_Work to be completed_
When the line containing "It is the wild-type" is found in the data below, copy it and each line after it through the line containing "Frame 33, 33 min", exactly and with no others.

_Records for the exercise_
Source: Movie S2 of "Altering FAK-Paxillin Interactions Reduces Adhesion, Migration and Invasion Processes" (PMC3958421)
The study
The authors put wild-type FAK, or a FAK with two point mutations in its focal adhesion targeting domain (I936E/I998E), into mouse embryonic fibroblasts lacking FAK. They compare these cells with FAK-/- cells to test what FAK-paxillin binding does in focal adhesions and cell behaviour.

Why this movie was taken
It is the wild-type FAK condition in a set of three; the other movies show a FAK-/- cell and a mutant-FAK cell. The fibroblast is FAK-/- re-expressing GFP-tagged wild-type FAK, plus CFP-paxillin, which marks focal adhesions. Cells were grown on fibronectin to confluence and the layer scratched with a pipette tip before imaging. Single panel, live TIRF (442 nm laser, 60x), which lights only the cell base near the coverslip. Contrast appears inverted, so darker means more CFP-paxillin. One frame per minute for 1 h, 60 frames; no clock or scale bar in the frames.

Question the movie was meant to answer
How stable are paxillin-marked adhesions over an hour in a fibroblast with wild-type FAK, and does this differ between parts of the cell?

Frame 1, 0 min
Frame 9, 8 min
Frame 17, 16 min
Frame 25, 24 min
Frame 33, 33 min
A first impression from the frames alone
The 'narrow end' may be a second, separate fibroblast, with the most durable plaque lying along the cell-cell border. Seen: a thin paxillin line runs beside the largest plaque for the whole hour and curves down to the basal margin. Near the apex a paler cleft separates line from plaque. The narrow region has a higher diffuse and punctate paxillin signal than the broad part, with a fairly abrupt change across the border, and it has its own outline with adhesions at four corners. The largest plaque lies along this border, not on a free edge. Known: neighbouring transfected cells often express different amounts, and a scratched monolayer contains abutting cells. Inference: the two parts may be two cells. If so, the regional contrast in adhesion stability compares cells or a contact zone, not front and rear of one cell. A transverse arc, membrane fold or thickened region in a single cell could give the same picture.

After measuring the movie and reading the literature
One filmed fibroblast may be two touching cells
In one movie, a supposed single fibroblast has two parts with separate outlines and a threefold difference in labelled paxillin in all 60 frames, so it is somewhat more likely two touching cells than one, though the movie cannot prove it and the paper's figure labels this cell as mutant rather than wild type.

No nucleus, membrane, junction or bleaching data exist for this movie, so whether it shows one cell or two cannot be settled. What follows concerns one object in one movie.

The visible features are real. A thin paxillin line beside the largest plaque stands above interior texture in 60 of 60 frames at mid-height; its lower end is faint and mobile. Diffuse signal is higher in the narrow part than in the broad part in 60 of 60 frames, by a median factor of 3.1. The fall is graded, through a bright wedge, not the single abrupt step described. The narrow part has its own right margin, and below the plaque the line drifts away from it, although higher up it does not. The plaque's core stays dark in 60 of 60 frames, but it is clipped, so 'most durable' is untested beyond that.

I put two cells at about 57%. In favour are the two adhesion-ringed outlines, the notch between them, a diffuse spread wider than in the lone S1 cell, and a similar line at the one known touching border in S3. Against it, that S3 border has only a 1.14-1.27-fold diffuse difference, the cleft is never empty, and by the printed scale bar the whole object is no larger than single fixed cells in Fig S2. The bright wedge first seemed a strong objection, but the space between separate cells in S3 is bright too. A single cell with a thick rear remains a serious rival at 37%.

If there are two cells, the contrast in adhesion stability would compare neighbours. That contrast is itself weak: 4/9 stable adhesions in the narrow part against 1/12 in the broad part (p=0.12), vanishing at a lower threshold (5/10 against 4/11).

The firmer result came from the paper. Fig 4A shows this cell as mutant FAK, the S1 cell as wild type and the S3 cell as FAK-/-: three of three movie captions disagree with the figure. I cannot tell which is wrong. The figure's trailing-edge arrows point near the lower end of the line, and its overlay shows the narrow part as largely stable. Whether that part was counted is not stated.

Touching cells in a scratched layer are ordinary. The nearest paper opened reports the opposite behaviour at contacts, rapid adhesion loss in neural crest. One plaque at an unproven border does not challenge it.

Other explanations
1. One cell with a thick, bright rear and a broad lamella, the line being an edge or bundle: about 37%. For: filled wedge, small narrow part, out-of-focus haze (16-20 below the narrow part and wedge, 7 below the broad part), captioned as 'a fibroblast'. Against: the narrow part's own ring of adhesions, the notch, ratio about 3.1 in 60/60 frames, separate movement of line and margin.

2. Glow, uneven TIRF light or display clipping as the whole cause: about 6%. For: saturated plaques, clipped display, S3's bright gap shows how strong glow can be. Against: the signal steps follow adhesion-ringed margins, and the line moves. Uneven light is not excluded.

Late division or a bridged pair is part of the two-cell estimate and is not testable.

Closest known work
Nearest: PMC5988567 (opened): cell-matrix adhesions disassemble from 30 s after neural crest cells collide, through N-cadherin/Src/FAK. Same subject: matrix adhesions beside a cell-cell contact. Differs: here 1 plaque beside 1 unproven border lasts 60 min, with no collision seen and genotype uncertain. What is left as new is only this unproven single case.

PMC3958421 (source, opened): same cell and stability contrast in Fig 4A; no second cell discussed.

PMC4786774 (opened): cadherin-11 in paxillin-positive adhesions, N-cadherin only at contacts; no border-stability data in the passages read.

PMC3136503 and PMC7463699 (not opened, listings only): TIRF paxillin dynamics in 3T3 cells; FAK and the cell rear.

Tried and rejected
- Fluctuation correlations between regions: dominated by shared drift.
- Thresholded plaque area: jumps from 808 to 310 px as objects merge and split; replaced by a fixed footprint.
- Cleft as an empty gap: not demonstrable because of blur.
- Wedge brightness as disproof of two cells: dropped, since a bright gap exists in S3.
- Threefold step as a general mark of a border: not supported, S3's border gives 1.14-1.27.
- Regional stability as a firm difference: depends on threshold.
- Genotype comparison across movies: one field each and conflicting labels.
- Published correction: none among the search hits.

_Result_
It is the wild-type FAK condition in a set of three; the other movies show a FAK-/- cell and a mutant-FAK cell. The fibroblast is FAK-/- re-expressing GFP-tagged wild-type FAK, plus CFP-paxillin, which marks focal adhesions. Cells were grown on fibronectin to confluence and the layer scratched with a pipette tip before imaging. Single panel, live TIRF (442 nm laser, 60x), which lights only the cell base near the coverslip. Contrast appears inverted, so darker means more CFP-paxillin. One frame per minute for 1 h, 60 frames; no clock or scale bar in the frames.

Question the movie was meant to answer
How stable are paxillin-marked adhesions over an hour in a fibroblast with wild-type FAK, and does this differ between parts of the cell?

Frame 1, 0 min
Frame 9, 8 min
Frame 17, 16 min
Frame 25, 24 min
Frame 33, 33 min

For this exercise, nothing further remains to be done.